As a med student who has seen successful flipped classroom stuff and loads of unsuccessful stuff: your students will love you if you look at First Aid and the USMLE materials and keep board material at the core of what you’re covering. Like, maybe even have the take home portion be board-style questions on your topic, and then start your session by talking through the right answers and why they’re right.

If you do TBLs keep the quizzes brief. They can eat up all your discussion time.

Videos are your best bet for getting people to actually review the material in advance. Especially if the videos can be watched at 2x speed.

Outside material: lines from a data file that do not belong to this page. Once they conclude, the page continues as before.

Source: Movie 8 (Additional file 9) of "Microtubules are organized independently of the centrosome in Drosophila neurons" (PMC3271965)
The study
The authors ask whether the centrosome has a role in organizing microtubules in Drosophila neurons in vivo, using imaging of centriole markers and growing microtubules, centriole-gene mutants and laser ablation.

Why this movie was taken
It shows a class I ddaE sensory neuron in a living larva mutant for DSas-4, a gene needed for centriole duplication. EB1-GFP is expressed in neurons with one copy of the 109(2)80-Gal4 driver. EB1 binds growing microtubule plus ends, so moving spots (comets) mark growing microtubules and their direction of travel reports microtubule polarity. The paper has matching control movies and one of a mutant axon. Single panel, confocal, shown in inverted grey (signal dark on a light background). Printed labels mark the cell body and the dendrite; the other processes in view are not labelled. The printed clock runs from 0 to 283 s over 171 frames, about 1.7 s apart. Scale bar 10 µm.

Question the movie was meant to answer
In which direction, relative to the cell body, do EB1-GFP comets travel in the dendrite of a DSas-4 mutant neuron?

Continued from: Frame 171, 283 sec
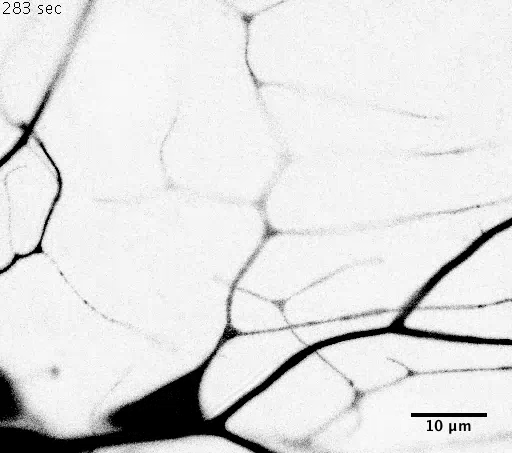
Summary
The ddaE neuron's microtubules keep growing at plus ends, and EB1-GFP marks each growing end until the microtubule pauses or shrinks. Dendrite polarity sets where motors carry cargo. In this DSas-4 mutant, microtubules polymerize throughout a branched arbor, far from the cell body. In the trunk, every clear comet moved toward the cell body. One covered nearly 7 µm by 62 s, a second about 4 µm nearer the cell body, and a third probably grew about 17 µm between 104 and 226 s, past the lower branch point and the crossing branch to near the first branch point. Two more ran proximally at 118 to 163 s and 207 to 260 s. In side branches most comets also grew toward the trunk. On the long branch, one was followed from about 24 to 1.5 µm from its junction between 43 and 257 s. On the uppermost branch, one grew from 8 µm out to the trunk between 109 and 194 s. A few grew outward: on the inner part of the opposite branch at 0 to 83 s and 109 to 146 s, and on the uppermost branch at 100 to 153 s. Trunk comets mostly ran at 0.07 to 0.16 µm/s, and comets in outer branches as slowly as 0.03 µm/s. Focus shifts interrupted the view, but several tracks resumed on course.

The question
Comets in the mutant's main dendrite travel toward the cell body: about six tracks, none outward. Most side-branch comets do too. The exceptions are clear but few: nearly 3 µm and then 2 µm outward on the opposite branch, perhaps one microtubule that paused, and about 1.5 µm on the uppermost branch. A minority of this kind is not peculiar to the mutant: the paper's control movie shows mostly inward comets at 0.11 to 0.17 µm/s, plus one outward trunk comet. Other work puts plus-end-out microtubules in control ddaE trunks at under 5% (PMC3570434) to about 10% (PMC7067398). The movie answers the directional question for this neuron. Whether polarity is independent of centrioles is answered only partly: centriole loss is not shown, and this is one cell.

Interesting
1. The opposite branch has two polarities: comets beyond its fork grow inward, those between fork and trunk grow outward, so plus ends converge on the fork. The directions are clear; the cause is not. In other work γ-tubulin concentrates at ddaE branch points (PMC7067398), so local nucleation near the trunk junction could send some plus ends outward. Imaging γ-tubulin with EB1 in this branch, in control and mutant, would test it.

2. One plus end in the long branch probably grew more than 22 µm in over three minutes, slowly at first and then near 0.12 µm/s. Catastrophe may be rare in these branches, perhaps through stabilizing proteins. I am fairly sure it is one comet, because the track is nearly continuous. Fast volumetric imaging of control and mutant neurons would measure run length and catastrophe rate.

3. Some EB1-GFP spots never move, notably on the fine branch beside the cell body, which probably belongs to a neighbour. They could be swellings, stalled ends or protein accumulations. Their immobility is clear; their nature is not. Co-imaging a cytoplasmic fluorophore, photobleaching and a membrane marker would separate these and settle which cell owns the branch.

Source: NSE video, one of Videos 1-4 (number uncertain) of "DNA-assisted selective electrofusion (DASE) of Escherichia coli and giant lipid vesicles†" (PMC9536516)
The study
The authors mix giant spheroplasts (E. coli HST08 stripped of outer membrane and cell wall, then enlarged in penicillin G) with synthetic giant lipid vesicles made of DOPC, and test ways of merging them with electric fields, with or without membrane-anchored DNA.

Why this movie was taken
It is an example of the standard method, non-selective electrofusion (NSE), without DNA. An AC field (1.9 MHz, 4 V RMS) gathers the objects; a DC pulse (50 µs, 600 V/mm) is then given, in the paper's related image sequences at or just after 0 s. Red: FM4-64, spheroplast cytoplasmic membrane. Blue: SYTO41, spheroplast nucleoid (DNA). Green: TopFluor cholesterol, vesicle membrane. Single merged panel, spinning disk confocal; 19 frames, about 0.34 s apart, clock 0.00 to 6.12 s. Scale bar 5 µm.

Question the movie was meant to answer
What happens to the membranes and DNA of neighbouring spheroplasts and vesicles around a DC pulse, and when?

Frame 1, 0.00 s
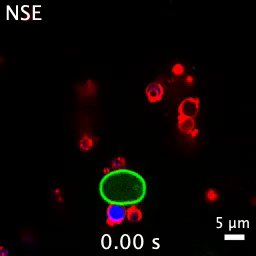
The system pairs living-derived and synthetic compartments: *E. coli* giant spheroplasts, bounded only by their cytoplasmic membrane (FM4-64) around DNA (SYTO41), and a cell-sized DOPC vesicle (TopFluor cholesterol) with no genome. Bilayers in contact do not normally merge, because hydration and bending barriers keep them apart. The AC field polarises the bodies and draws them together; the DC pulse should then charge the membranes until they porate, and pores in two apposed bilayers can reseal as one. Nothing in this method specifies partners, so fusion, leakage or lysis could strike any body.

At 0.00 s the vesicle, about 11 by 9 µm, is intact and still separate from its neighbours. Two spheroplasts press against one broad side and smaller bodies sit at the opposite side, as expected from AC gathering. Its oval shape probably reflects field stress, though contacts or the pulse itself could contribute. The dyes remain largely segregated, so no membrane or content mixing is evident.

The spheroplasts vary: one touching the vesicle is almost filled with SYTO41 signal, suggesting abundant or very accessible DNA, whereas others label weakly. Another, farther off, encloses an FM4-64-lined compartment, probably an internal vacuole. A separate spheroplast pair already adheres, membrane to membrane. Whether the pulse has just fired cannot be told from this frame.

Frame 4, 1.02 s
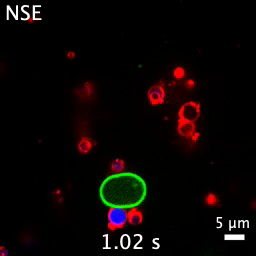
The membranes stay separate through this first second: the spheroplasts and vesicle remain in contact but do not visibly merge. The two spheroplasts against the vesicle's broad side keep their FM4-64 outlines, and the SYTO41-filled one keeps its DNA signal confined, with no sign of lysis or of DNA entering the vesicle. The adhering spheroplast pair also keeps its partition. All bodies drift together by just under 1 µm, so flow or stage movement, rather than mutual attraction, carries them.

The vesicle stays oval with only slight changes in contour. In other DOPC vesicles, deformation by a microsecond pulse usually relaxes within a fraction of a second, so continuing AC stress or slack membrane is the likelier cause. The small body beside the vesicle fades gradually without visibly adding FM4-64 to the vesicle rim; it probably left the focal plane, though fusion of so little membrane could go undetected. Either the pulse has not come, or it has not yet produced visible fusion.

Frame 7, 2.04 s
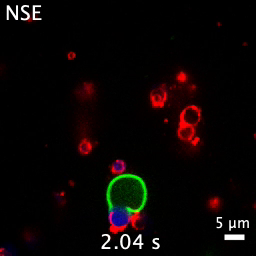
The vesicle and the SYTO41-filled spheroplast fuse between 1.70 and 2.04 s: where two membranes met, an opening about 4 µm wide now joins their interiors, with the vesicle's TopFluor-labelled wall running down to the spheroplast's flanks. So abrupt a change, after 1.70 s of stable contact, puts the DC pulse most likely in this interval, rather than at clock zero. The pulse itself is not seen, but in a companion recording with the same clock the DNA dye YOYO-1 enters vesicles across the whole field in this same interval. Pores in the apposed bilayers probably joined, and membrane tension then widened the neck within one frame interval, leaving the vesicle rounder.

Membrane mixing is only beginning: FM4-64 still outlines the spheroplast's flanks and its far side, where a thick cap was already present before fusion. SYTO41 signal dims and spreads into the neck, consistent with DNA or freed dye entering the vesicle, though a focus shift could contribute.

The neighbouring spheroplast loses part of its outline while faint SYTO41 haze appears outside, suggesting rupture and leakage. The vacuole-bearing spheroplast, touching no vesicle, loses about two-thirds of its SYTO41 signal at once, so it has probably been porated too. The DNA-filled one on the vesicle's opposite side is still whole. The distant pair keeps its partition, so contact alone does not guarantee fusion.

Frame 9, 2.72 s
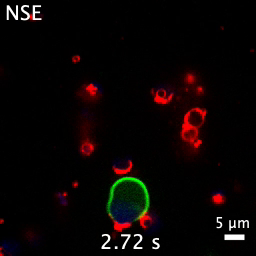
The fused body is becoming a single compartment: the narrow joint has gone, and the spheroplast's contents now occupy the vesicle's lower part. TopFluor extends down the former spheroplast's flanks, as lateral lipid diffusion would do over several micrometres in 0.7 s. The spheroplast's thin FM4-64 outline fades over the same flank, as expected if that membrane thins out into the larger surface; the thick cap at the far end, present before fusion, persists and is probably folded membrane or an adherent remnant. SYTO41 signal widens from about 5 to 7 µm and its peak falls to about a quarter of its value before fusion, yet it remains graded. Free dye should even out faster, so slowly expanding DNA in crowded cytoplasm is likelier.

Other spheroplasts rupture in turn. The DNA-filled one beyond the vesicle's opposite side, whole at 2.04 s, has opened into a wide cup and lost most SYTO41 signal by 2.38 s; the vacuole-bearing one, already depleted, now gapes, keeping its vacuole. At 2.72 s fresh SYTO41 haze appears beside two blurred spheroplasts farther off. Pores may therefore take a fraction of a second to grow into open breaches, although focus shifts could alter the out-of-focus cases. The cup and vacuole-bearing bodies gape the same way, suggesting field-directed poration at one pole, with pores that enlarged rather than resealed. The ruptured neighbour curls into a smaller ring; TopFluor/FM4-64 overlap at its contact could mean lipid mixing or mere apposition. The distant pair remains partitioned.

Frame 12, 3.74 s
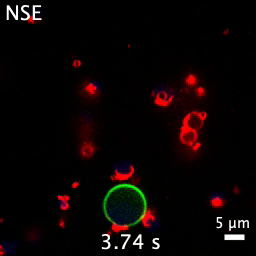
The fused body completes its merger of shape: the shoulder left by the two partners disappears by 3.40 s, giving a near-perfect sphere about 11 µm across that is unchanged at 3.74 s. The neck opened within one frame, whereas this rounding took more than a second, probably because weak membrane tension had to move viscous spheroplast cytoplasm. The sphere's volume is close to that of spheroplast plus vesicle, if the vesicle was flattened along the line of contact. With the continuous TopFluor outline, this suggests that the bilayer resealed without great loss of contents.

Inside, the sharp front between spheroplast contents and vesicle lumen blurs as SYTO41 signal spreads toward the vesicle-derived pole and dims, still richest near its origin. The mean signal is now about one-sixteenth of that in the original spheroplast, roughly what dilution into the larger sphere predicts, so major dye loss need not be invoked, though the displayed intensities allow only a rough comparison.

TopFluor now lines the base as well, at about a third of its strength at the vesicle-derived pole, so lipid has crossed the whole former spheroplast. The compact FM4-64 cap lies against the outside of this rim. It therefore looks like material attached to the hybrid rather than bacterial membrane still waiting to blend; the spheroplast's thin outline has largely faded.

The ruptured spheroplasts stay open, showing no resealing more than a second later. The ring beside the vesicle remains attached but separate, and the distant pair keeps its partition.

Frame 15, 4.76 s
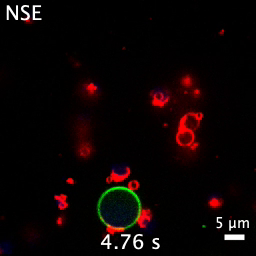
The fused body has finished changing shape and now mixes, faster in its membrane than in its interior. It stays a sphere about 11 µm across with an unbroken rim, which supports a resealed membrane. In that rim TopFluor keeps flowing toward the base: the vesicle-derived pole is still brighter, but its lead over the base falls from about threefold to twofold in this second. That pace fits ordinary lipid diffusion in a fluid bilayer, about 5 µm²/s in other giant vesicles (PMC8188222), so one continuous membrane probably joins the two ends. FM4-64 stays in the basal cap, with small overlapping patches nearby.

SYTO41 signal has stopped dimming. It eases a little farther toward the vesicle-derived pole yet remains graded, as expected if DNA spreads slowly through viscous cytoplasm.

A small FM4-64-bounded body, about 3 µm wide, comes into focus and by 4.76 s touches the sphere's upper flank. Drift or residual AC attraction probably brings it there. Both outlines stay distinct, with no visible dye transfer, consistent with membranes that no longer fuse readily once pores close, although this contact is brief.

The ruptured spheroplasts remain open, and the distant pair stays partitioned as everything drifts together.

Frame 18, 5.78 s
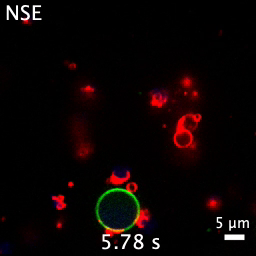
The fused body has settled into a stable hybrid compartment: its sphere stays about 11 µm across with an unbroken rim, so no slow collapse or second fusion follows. SYTO41 signal remains faint and richer toward the former spheroplast end more than 3 s after the opening formed. That favours large DNA held up in crowded cytoplasm, although dye bound to other contents could look similar.

The membrane goes on evening out: TopFluor at the vesicle-derived pole now exceeds that at the base by only about 1.6 times, down from about twofold a second earlier. Vesicle lipid is thus mixing into the former bacterial surface while the interior gradient barely moves. FM4-64/TopFluor overlap persists at the basal cap and beside the ruptured neighbour, and a small FM4-64 spot sits on the opposite lower flank. With lipid passing freely beneath them, these are probably adhering fragments or folded membrane, though protein-rich domains within the bilayer remain possible.

The small FM4-64-bounded body has now touched the sphere for about a second without visible dye transfer, strengthening the case that contact alone is insufficient. The cup-shaped spheroplast stays open yet keeps weak SYTO41 signal at its mouth, so some DNA probably remains entangled or membrane-attached. The distant pair stays partitioned.

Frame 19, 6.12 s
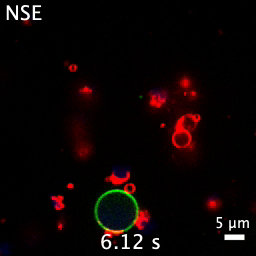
The hybrid compartment holds steady: over this last 0.34 s the sphere, its SYTO41 gradient and its FM4-64 patches do not visibly change, while TopFluor remains only about 1.5 times stronger at the vesicle-derived pole than at the base. The small FM4-64-bounded body keeps its place on the rim as both drift together, so it adheres without detectable fusion. An intact outline suggests a resealed bilayer, but cannot exclude small leaks.

SYTO41 signal lingers at the cup's mouth and beside the ruptured neighbour more than 3 s after they opened. Long DNA probably stays tangled or tethered to membrane, whereas small solutes would have dispersed.

Taken together, one spheroplast and the vesicle joined between 1.70 and 2.04 s and rounded up by about 3.4 s; their lipids then mixed almost throughout, while the SYTO41-labelled contents stayed graded. Other spheroplasts ruptured one after another, from the moment of fusion to about 0.7 s later, while the distant pair stayed partitioned. That spread of outcomes fits a non-selective pulse, with contact geometry, orientation and membrane condition probably deciding each fate. The movie does not show whether the transferred contents still function.

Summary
Spheroplasts carry *E. coli* DNA and cytoplasm inside a single bacterial membrane; the vesicle supplies a DNA-free lumen and DOPC bilayer. In electrofusion generally, a pulse porates membranes, and pores in two touching bilayers can join. From 0.00 to 1.70 s, the bodies touched without visible mixing. By 2.04 s the vesicle and its SYTO41-filled partner shared an opening about 4 µm wide. Membrane tension probably widened it and rounded the pair into a sphere about 11 µm across by 3.40 s, slowed by spheroplast cytoplasm. SYTO41 spread and dimmed until about 3.4 s, roughly as dilution into the larger volume predicts, then stayed graded to 6.12 s, as expected if DNA loosens slowly in crowded contents. TopFluor kept spreading over the former spheroplast surface, its pole-to-base ratio falling from about 4.6 at 3.40 s to 1.5 at 6.12 s. The spheroplast's thin FM4-64 outline faded, leaving a basal cap that had been there before fusion.

Other spheroplasts failed in turn: the neighbour lost part of its outline, and the vacuole-bearing one most of its SYTO41 signal, by 2.04 s; the cup opened between 2.04 and 2.38 s; haze appeared beside two more at 2.72 s. None visibly resealed. The distant pair kept its partition, and the small late-arriving body stayed separate. One pulse, probably between 1.70 and 2.04 s, followed by pores growing at different rates, would explain these fates.

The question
The movie answers partly. It clearly shows one fusion: separate membranes through 1.70 s, a shared opening at 2.04 s, TopFluor on the former spheroplast's flanks by 2.72 s, and a continuous sphere from 3.40 s. SYTO41 signal enters the shared lumen from 2.04 s; lipid mixing is well advanced but not quite even at 6.12 s. Frames from 2.04 to 2.72 s show other spheroplasts rupturing and losing SYTO41 signal, so fusion was only one outcome.

The pulse itself is not visible, so the delay from pulse to fusion is unknown. A companion recording with the same clock supports the timing: YOYO-1 enters vesicles field-wide between 1.70 and 2.04 s. One focal plane cannot exclude small leaks, and SYTO41 cannot separate moving DNA from released dye.

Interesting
1. The fused spheroplast opened toward the vesicle, while the cup and vacuole-bearing spheroplasts gaped in that same direction; for the cup, this was away from the vesicle. In the companion YOYO-1 recording, dye also entered on one common side in about nine of ten measured vesicles, so the pulse acts with polarity even on synthetic membranes. Polarity may decide fusion versus lysis, perhaps with resting potential adding to the pulse in spheroplasts. Moderate confidence in the pattern, low in the cause; the ruptured neighbour fits less well. Test: reverse pulse polarity and dissipate membrane potential.

2. The pair that kept its partition shows little SYTO41 signal. These may be leaky ghosts whose membranes charge poorly, or simply unfavourably oriented. Low confidence, with few bodies. Test: score fates against DNA content, membrane permeability and contact angle.

3. Lipid and contents mixed at different rates: the TopFluor contrast decays as for diffusion at roughly 5 µm²/s, the value in other giant vesicles (PMC8188222), while the SYTO41 gradient barely moved after 3.40 s. The FM4-64 cap lies against the outside of the TopFluor rim, so it is probably an adherent remnant or folded membrane rather than unmixed bilayer. Moderate confidence in the difference, low on the cap's identity. Test: photobleach the rim and cap, and label an inner-membrane protein, using z-stacks.

From my experience, memorizing pathways wasn’t that hard, but correlating them to patient presentations in board-style questions was. The thing that made neuro so tricky wasn’t the material, but rather that we’re tested on it in exactly the same format that we’re tested on everything else, even though it doesn’t translate to that format as readily. If you put a lot of focus on how to understand and answer those questions, you’ll be ensuring that your students’ knowledge goes beyond the basic level.
posted by ocherdraco at 10:21 AM on June 23, 2019


Also: don’t worry too much about whether people do the required work before class. So long as it seems like things are going smoothly, just let it go.

If it seems like people are really unprepared, institute a brief clicker quiz (2-3 questions) at the start of class on material from the pre-class videos, and have that count for some nominal portion of the grade (3% or so). Med students will do almost anything to avoid losing points off their grades.